+++ RECORDS FOR PROCESSING

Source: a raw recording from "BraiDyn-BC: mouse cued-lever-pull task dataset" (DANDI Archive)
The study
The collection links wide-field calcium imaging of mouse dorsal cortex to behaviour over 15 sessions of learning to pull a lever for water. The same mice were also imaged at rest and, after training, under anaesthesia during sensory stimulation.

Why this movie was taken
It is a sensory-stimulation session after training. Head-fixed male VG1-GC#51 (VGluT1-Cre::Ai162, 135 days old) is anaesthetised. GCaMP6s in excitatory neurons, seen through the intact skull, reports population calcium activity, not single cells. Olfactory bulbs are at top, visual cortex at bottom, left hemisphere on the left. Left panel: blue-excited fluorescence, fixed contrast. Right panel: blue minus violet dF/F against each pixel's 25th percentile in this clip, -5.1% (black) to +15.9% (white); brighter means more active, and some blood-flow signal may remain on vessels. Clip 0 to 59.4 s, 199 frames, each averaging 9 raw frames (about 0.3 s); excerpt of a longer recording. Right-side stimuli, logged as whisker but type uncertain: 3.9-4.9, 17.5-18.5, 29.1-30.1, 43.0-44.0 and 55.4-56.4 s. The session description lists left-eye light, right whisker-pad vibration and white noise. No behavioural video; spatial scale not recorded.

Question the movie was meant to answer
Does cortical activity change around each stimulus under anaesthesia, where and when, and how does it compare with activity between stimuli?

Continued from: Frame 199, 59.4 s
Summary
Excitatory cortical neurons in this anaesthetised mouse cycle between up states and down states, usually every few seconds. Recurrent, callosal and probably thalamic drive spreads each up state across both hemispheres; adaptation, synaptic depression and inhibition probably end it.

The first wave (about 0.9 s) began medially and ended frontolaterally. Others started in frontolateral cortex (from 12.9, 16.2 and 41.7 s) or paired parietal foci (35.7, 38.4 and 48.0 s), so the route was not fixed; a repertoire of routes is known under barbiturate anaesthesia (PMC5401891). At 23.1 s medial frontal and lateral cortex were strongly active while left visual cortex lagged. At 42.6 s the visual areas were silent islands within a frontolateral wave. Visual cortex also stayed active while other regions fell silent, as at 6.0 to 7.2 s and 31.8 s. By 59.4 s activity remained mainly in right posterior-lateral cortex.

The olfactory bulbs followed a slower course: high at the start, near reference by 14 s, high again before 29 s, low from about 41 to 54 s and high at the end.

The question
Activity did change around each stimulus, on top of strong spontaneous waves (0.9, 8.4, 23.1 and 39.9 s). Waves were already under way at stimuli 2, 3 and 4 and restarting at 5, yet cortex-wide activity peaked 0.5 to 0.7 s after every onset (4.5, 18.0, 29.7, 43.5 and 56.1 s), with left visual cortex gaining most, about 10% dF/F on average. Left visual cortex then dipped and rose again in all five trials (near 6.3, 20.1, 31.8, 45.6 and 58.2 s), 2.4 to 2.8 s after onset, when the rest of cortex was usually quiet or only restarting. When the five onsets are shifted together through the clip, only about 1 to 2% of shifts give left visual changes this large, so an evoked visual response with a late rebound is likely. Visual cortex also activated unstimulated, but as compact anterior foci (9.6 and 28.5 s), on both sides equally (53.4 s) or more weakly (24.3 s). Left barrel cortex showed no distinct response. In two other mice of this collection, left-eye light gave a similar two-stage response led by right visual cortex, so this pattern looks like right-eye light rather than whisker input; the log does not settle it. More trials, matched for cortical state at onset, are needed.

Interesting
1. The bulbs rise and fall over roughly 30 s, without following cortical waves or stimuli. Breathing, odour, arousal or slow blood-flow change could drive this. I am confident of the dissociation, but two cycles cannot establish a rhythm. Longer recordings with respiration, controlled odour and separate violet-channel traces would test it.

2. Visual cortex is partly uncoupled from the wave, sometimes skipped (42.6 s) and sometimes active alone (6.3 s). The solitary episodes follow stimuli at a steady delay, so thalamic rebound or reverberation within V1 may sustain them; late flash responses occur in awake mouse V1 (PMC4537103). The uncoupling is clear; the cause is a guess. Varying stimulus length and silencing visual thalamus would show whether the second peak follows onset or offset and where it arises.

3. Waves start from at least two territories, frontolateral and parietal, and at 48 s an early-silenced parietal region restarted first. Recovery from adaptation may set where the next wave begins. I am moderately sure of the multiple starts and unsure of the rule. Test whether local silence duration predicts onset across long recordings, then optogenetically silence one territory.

++++++

YOUR TASK |
Using the listing above, write every line out again exactly.

ANSWER FOR THIS EXERCISE |
Source: a raw recording from "BraiDyn-BC: mouse cued-lever-pull task dataset" (DANDI Archive)
The study
The collection links wide-field calcium imaging of mouse dorsal cortex to behaviour over 15 sessions of learning to pull a lever for water. The same mice were also imaged at rest and, after training, under anaesthesia during sensory stimulation.

Why this movie was taken
It is a sensory-stimulation session after training. Head-fixed male VG1-GC#51 (VGluT1-Cre::Ai162, 135 days old) is anaesthetised. GCaMP6s in excitatory neurons, seen through the intact skull, reports population calcium activity, not single cells. Olfactory bulbs are at top, visual cortex at bottom, left hemisphere on the left. Left panel: blue-excited fluorescence, fixed contrast. Right panel: blue minus violet dF/F against each pixel's 25th percentile in this clip, -5.1% (black) to +15.9% (white); brighter means more active, and some blood-flow signal may remain on vessels. Clip 0 to 59.4 s, 199 frames, each averaging 9 raw frames (about 0.3 s); excerpt of a longer recording. Right-side stimuli, logged as whisker but type uncertain: 3.9-4.9, 17.5-18.5, 29.1-30.1, 43.0-44.0 and 55.4-56.4 s. The session description lists left-eye light, right whisker-pad vibration and white noise. No behavioural video; spatial scale not recorded.

Question the movie was meant to answer
Does cortical activity change around each stimulus under anaesthesia, where and when, and how does it compare with activity between stimuli?

Continued from: Frame 199, 59.4 s
Summary
Excitatory cortical neurons in this anaesthetised mouse cycle between up states and down states, usually every few seconds. Recurrent, callosal and probably thalamic drive spreads each up state across both hemispheres; adaptation, synaptic depression and inhibition probably end it.

The first wave (about 0.9 s) began medially and ended frontolaterally. Others started in frontolateral cortex (from 12.9, 16.2 and 41.7 s) or paired parietal foci (35.7, 38.4 and 48.0 s), so the route was not fixed; a repertoire of routes is known under barbiturate anaesthesia (PMC5401891). At 23.1 s medial frontal and lateral cortex were strongly active while left visual cortex lagged. At 42.6 s the visual areas were silent islands within a frontolateral wave. Visual cortex also stayed active while other regions fell silent, as at 6.0 to 7.2 s and 31.8 s. By 59.4 s activity remained mainly in right posterior-lateral cortex.

The olfactory bulbs followed a slower course: high at the start, near reference by 14 s, high again before 29 s, low from about 41 to 54 s and high at the end.

The question
Activity did change around each stimulus, on top of strong spontaneous waves (0.9, 8.4, 23.1 and 39.9 s). Waves were already under way at stimuli 2, 3 and 4 and restarting at 5, yet cortex-wide activity peaked 0.5 to 0.7 s after every onset (4.5, 18.0, 29.7, 43.5 and 56.1 s), with left visual cortex gaining most, about 10% dF/F on average. Left visual cortex then dipped and rose again in all five trials (near 6.3, 20.1, 31.8, 45.6 and 58.2 s), 2.4 to 2.8 s after onset, when the rest of cortex was usually quiet or only restarting. When the five onsets are shifted together through the clip, only about 1 to 2% of shifts give left visual changes this large, so an evoked visual response with a late rebound is likely. Visual cortex also activated unstimulated, but as compact anterior foci (9.6 and 28.5 s), on both sides equally (53.4 s) or more weakly (24.3 s). Left barrel cortex showed no distinct response. In two other mice of this collection, left-eye light gave a similar two-stage response led by right visual cortex, so this pattern looks like right-eye light rather than whisker input; the log does not settle it. More trials, matched for cortical state at onset, are needed.

Interesting
1. The bulbs rise and fall over roughly 30 s, without following cortical waves or stimuli. Breathing, odour, arousal or slow blood-flow change could drive this. I am confident of the dissociation, but two cycles cannot establish a rhythm. Longer recordings with respiration, controlled odour and separate violet-channel traces would test it.

2. Visual cortex is partly uncoupled from the wave, sometimes skipped (42.6 s) and sometimes active alone (6.3 s). The solitary episodes follow stimuli at a steady delay, so thalamic rebound or reverberation within V1 may sustain them; late flash responses occur in awake mouse V1 (PMC4537103). The uncoupling is clear; the cause is a guess. Varying stimulus length and silencing visual thalamus would show whether the second peak follows onset or offset and where it arises.

3. Waves start from at least two territories, frontolateral and parietal, and at 48 s an early-silenced parietal region restarted first. Recovery from adaptation may set where the next wave begins. I am moderately sure of the multiple starts and unsure of the rule. Test whether local silence duration predicts onset across long recordings, then optogenetically silence one territory.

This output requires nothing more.